The annoyance subsided. Petra agreed and shook Dean's sweat-soaked hand. Behind them, Ditto Caine coughed. Ex-Governor Caine was short in stature and slightly pudgy. Beneath his thick glasses were caved, beady eyes fit for a bird. His upper brow had equal hair volume to his entire head. The thick brown hair of his mustache concealed his mouth unless he spoke. The man was well dressed every time he made a public appearance, and while his clothing was as dapper as usual, he looked unkept due to the circumstances.

"I will be heading off now, Dean. Please publicize the town hall to the best of your company's ability. It will be a closed affair; even if I don't agree with your choices of reporters, they will be allowed in.
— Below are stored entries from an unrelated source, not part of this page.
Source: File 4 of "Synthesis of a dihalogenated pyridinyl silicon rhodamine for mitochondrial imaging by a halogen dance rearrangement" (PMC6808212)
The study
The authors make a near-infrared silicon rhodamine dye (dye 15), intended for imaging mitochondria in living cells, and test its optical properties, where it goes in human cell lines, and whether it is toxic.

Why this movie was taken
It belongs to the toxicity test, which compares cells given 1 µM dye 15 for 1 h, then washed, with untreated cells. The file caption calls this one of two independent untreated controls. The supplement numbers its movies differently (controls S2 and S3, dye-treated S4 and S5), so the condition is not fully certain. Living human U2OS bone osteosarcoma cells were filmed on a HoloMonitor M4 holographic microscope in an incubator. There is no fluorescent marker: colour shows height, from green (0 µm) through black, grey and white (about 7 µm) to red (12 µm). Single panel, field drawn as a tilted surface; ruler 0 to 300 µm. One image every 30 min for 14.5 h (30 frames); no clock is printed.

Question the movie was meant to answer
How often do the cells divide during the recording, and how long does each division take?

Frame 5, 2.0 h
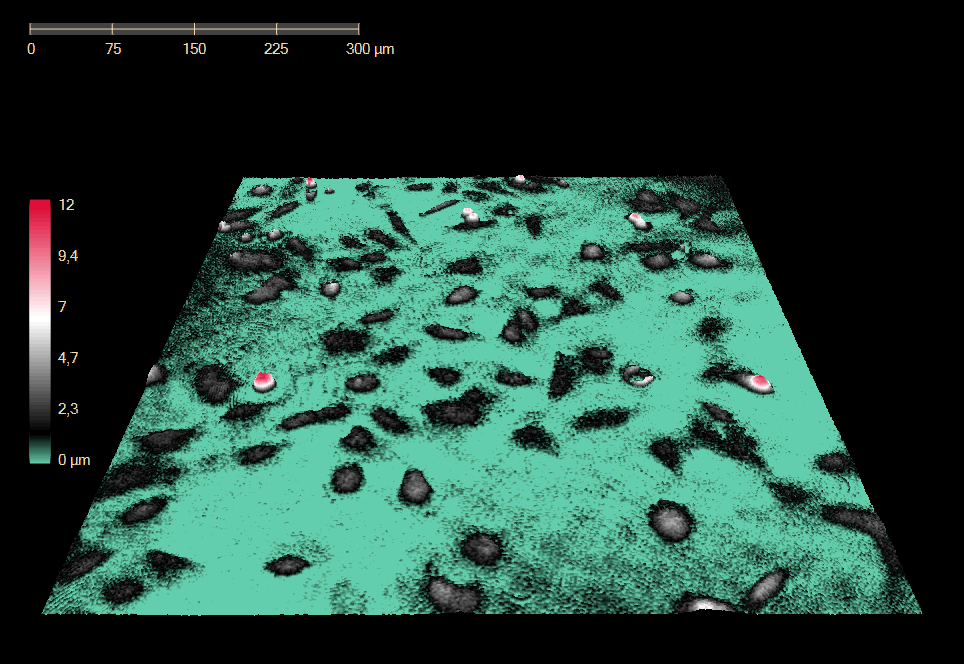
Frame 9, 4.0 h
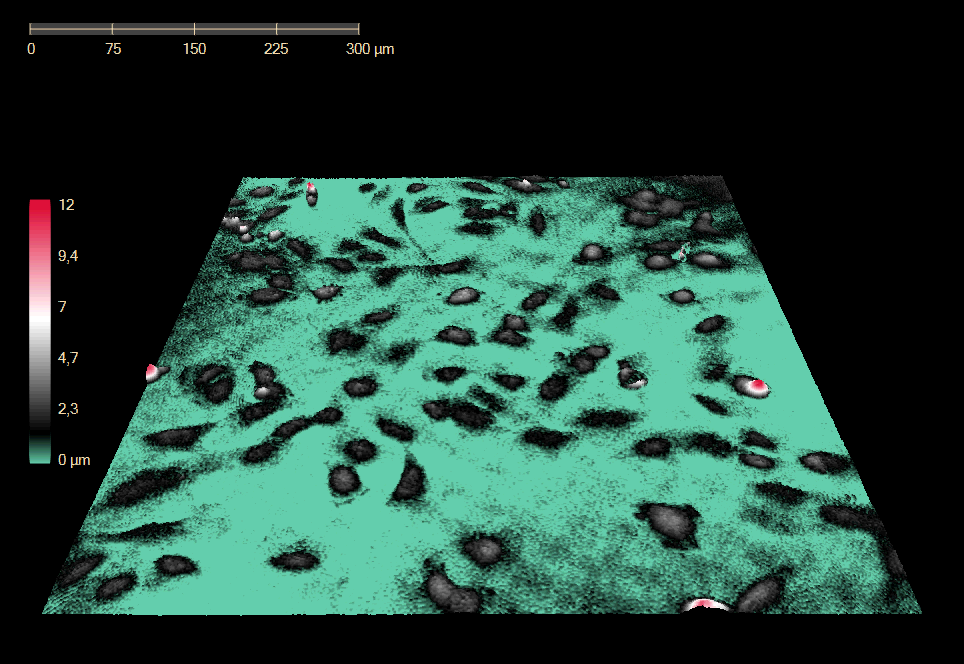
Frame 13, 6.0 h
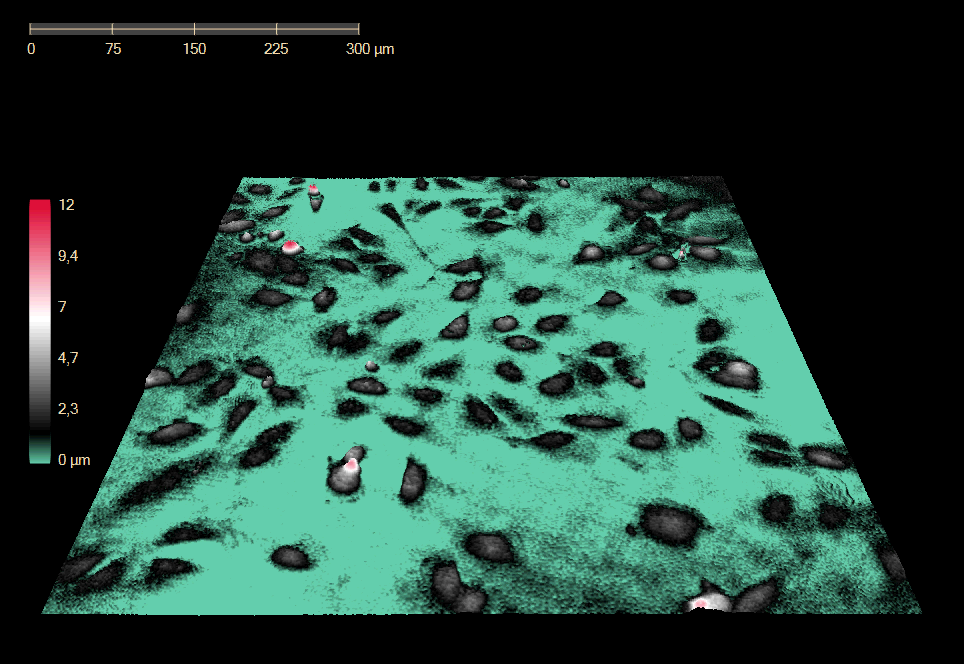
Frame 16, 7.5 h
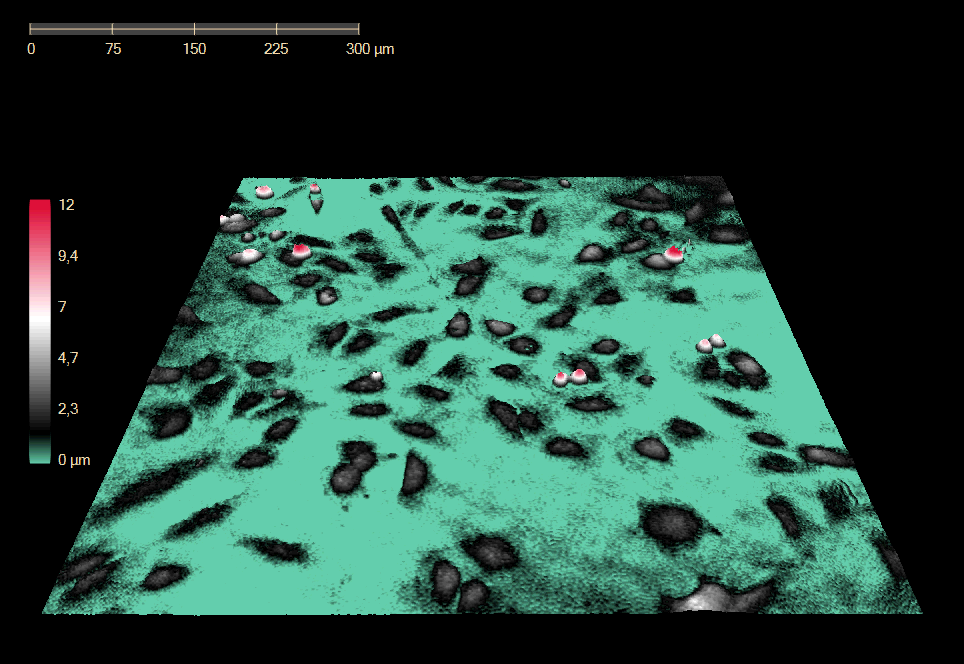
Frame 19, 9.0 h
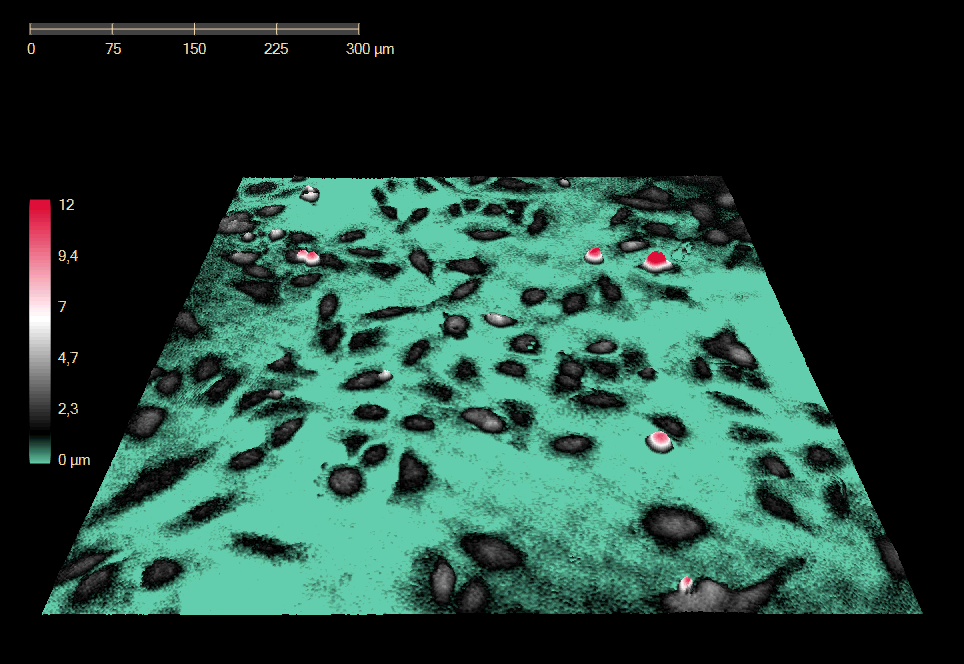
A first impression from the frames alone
Mitotic entry is sparse early and then becomes frequent, so the division rate is probably not constant. Seen: three interior cells round at 1.5-2.0 h. From 2.5 to 5.0 h the only new roundings I can find are two edge-cut cells, at the left and front borders. From 5.5 h onward new domes appear in almost every frame, with several at once near 7, 8.5-10, 11.5-12 and 13.5 h. The film average of about two divisions per hour therefore hides a lull. The rise in cell number is too small to explain it. Established: cells in G2 can pause before mitosis after cooling, washing, medium change or other stress, then enter as a loose wave. Inference: handling before filming may have delayed G2 cells, or they may be partly synchronised from seeding. Chance is a real alternative: at two per hour, two or fewer entries in 3 h is about a 6% event, and this window was chosen after looking. If real, a dye effect should be judged hour by hour and not from a 14.5 h total.

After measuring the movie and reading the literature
Cells divide more often late in the films
In four of four films of human bone cancer cells, two listed as dye-treated and two as untreated, division was most frequent in the last four to five hours, about twice the earlier rate, while the quiet spell the first reader saw in one film is no more than chance would give; the cause was not tested.

The tests that would settle the cause (mock wash against no wash, equilibration before filming, longer films) cannot be run on these data, so the cause stays inferred.

Dividing cells round up into tall domes, so a new dome marks entry into mitosis. I detected domes by colour and height, tracked them and looked at each.

In this film 37 cells round up: 3 by 2 h, 3 at 2.5-5 h, 12 at 5.5-9.5 h and 19 at 10-14.5 h. The first reader's description is nearly right. Two of the three cells in the quiet window are cut by the edge; the third, near the right border, was missed, and is a probable division. Enlarged views showed no other interior dome.

The lull is not special. With a constant per-cell rate, so quiet a stretch appears in 47% of simulated films, or 15% with interior cells only. The other three films are not quiet then: 18 of 120 entries, against 3 of 37 here (P = 0.41). Nor is a step near 5 h shown: 30 entries before it and 39 in the next 4.5 h, in nearly equal cell-hours (P about 0.16, hand arithmetic).

What repeats is a late rise. In 4 of 4 films the last window has the highest rate. Pooled entries per 100 cell-hours are 1.23, 1.84, 2.10 and 3.74 (157 entries, slope P = 2e-5), with growth in cell number divided out. The first 5 h are slower than the rest in all four films, but significant alone only in this one (P = 0.042). Only one film rises through every window. Since the late rise is in films listed as control and as dye-treated, a dye effect is unlikely. There is no clumping and no overshoot, so a G2 pause with a released wave is not supported.

All wells, controls included, were seeded the day before, given new medium, washed three times and filmed at once. A growth lag after seeding or recovery from washing would fit; a rise mainly after 10 h seems late for a brief stress.

The paper gives whole-film totals only. Its Fig. S8a, over 11 and 8 wells, steepens slightly at the end in both groups, but the control curve is as steep in the first 2.5 h as after 10 h, which speaks against a general early deficit. Delayed division after replating is known in stem cells (PMC4110749).

Verdict: the rate is not constant, but the lull is ordinary chance and the late rise is modest and unexplained.

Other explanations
1. Chance only. Explains the lull (scan P = 0.15-0.47; about 75% likely) and a step at 5 h (P = 0.12 here, about 0.16 pooled). Poor for the late rise (slope P = 2e-5; about 10%).
2. More cells, same per-cell rate. The count rises 1.3- to 1.5-fold, but the rise survives division by cell number or by the Fig. S8a curve (30 early, 48.3 expected, P = 0.0007). Not sufficient.
3. G2 pause then a released wave. Predicts a trough and then an overshoot. Instead the last window is the highest in 4 of 4 films and dispersion around the fitted ramp is 1.14. For it: the Fig. S8a control slope dips at 2.5-5 h (1.6% per h, against 3.0 before and 2.3 after); but dye wells rise there (2.5, against 1.3 before). Under 10%.
4. Partial synchrony or growth lag from seeding. Fits a late rise in all films; about 30%; untested.
5. Recovery from washing, cooling or medium change. Fits the direction, but a rise mainly after 10 h is late for a brief stress; about 20%; untested.
6. Dye effect. Rise seen in both listed conditions; under 5%, though file labels are inconsistent.
7. Detection bias. One near-edge event was missed by the reader, but early domes are found in all films. Short divisions can be missed at 30 min sampling, equally at all times; about 5%.

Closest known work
PMC6808212 (source; opened): same experiment; the count curve is plotted, from which a slightly rising rate can be read; entry rate by hour is not given.
PMC4110749 (opened), nearest outside paper: human embryonic stem cells after replating take a median 8-16 h to first division, and the authors invoke recovery from harvesting and reseeding. Same: division is delayed after handling. Differs: stem cells, filmed from plating, with heavy death.
PMC12738901 (abstract only): mitotic timing as a readout of light stress.
PMC10620154 (abstract only): strong light prolongs mitosis; duration, not entry.
PMC5007458 (abstract only): late-G2 response to DNA damage, not to washing.
Eight title-and-abstract searches found no U2OS entry rate by hour after a wash. Left as new: only the size of the late rise in these four films.

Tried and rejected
Red-pixel area as a proxy for mitoses: long-lived domes, debris and edge cells dominate. Raw detections included a ring-shaped debris cell, static objects and a one-frame flash; removed after viewing crops. A special lull at 2.5-5 h: rejected by the scan test and by the other films. A step at 5 h: not supported (hand arithmetic). Synchronous waves: no excess dispersion. Cell-number growth as sole cause: rejected. A smooth rise in every film, claimed in my first draft: withdrawn, since only 1 of 4 films rises in all windows. Tests that cannot be run here: mock wash against no wash, equilibration before filming, and films longer than 14.5 h.

Long live 'independent press' and all." Caine squinted down his nose at Petra and Ben, despite being significantly shorter than Ben and eye-level with Petra. He strutted out the door and into the public eye once again, his demeanor giving away none of the anxiety he showed moments before to Mr. Hayes. Petra wondered how much of Caine's anxiety they had seen, and how much more lay underneath.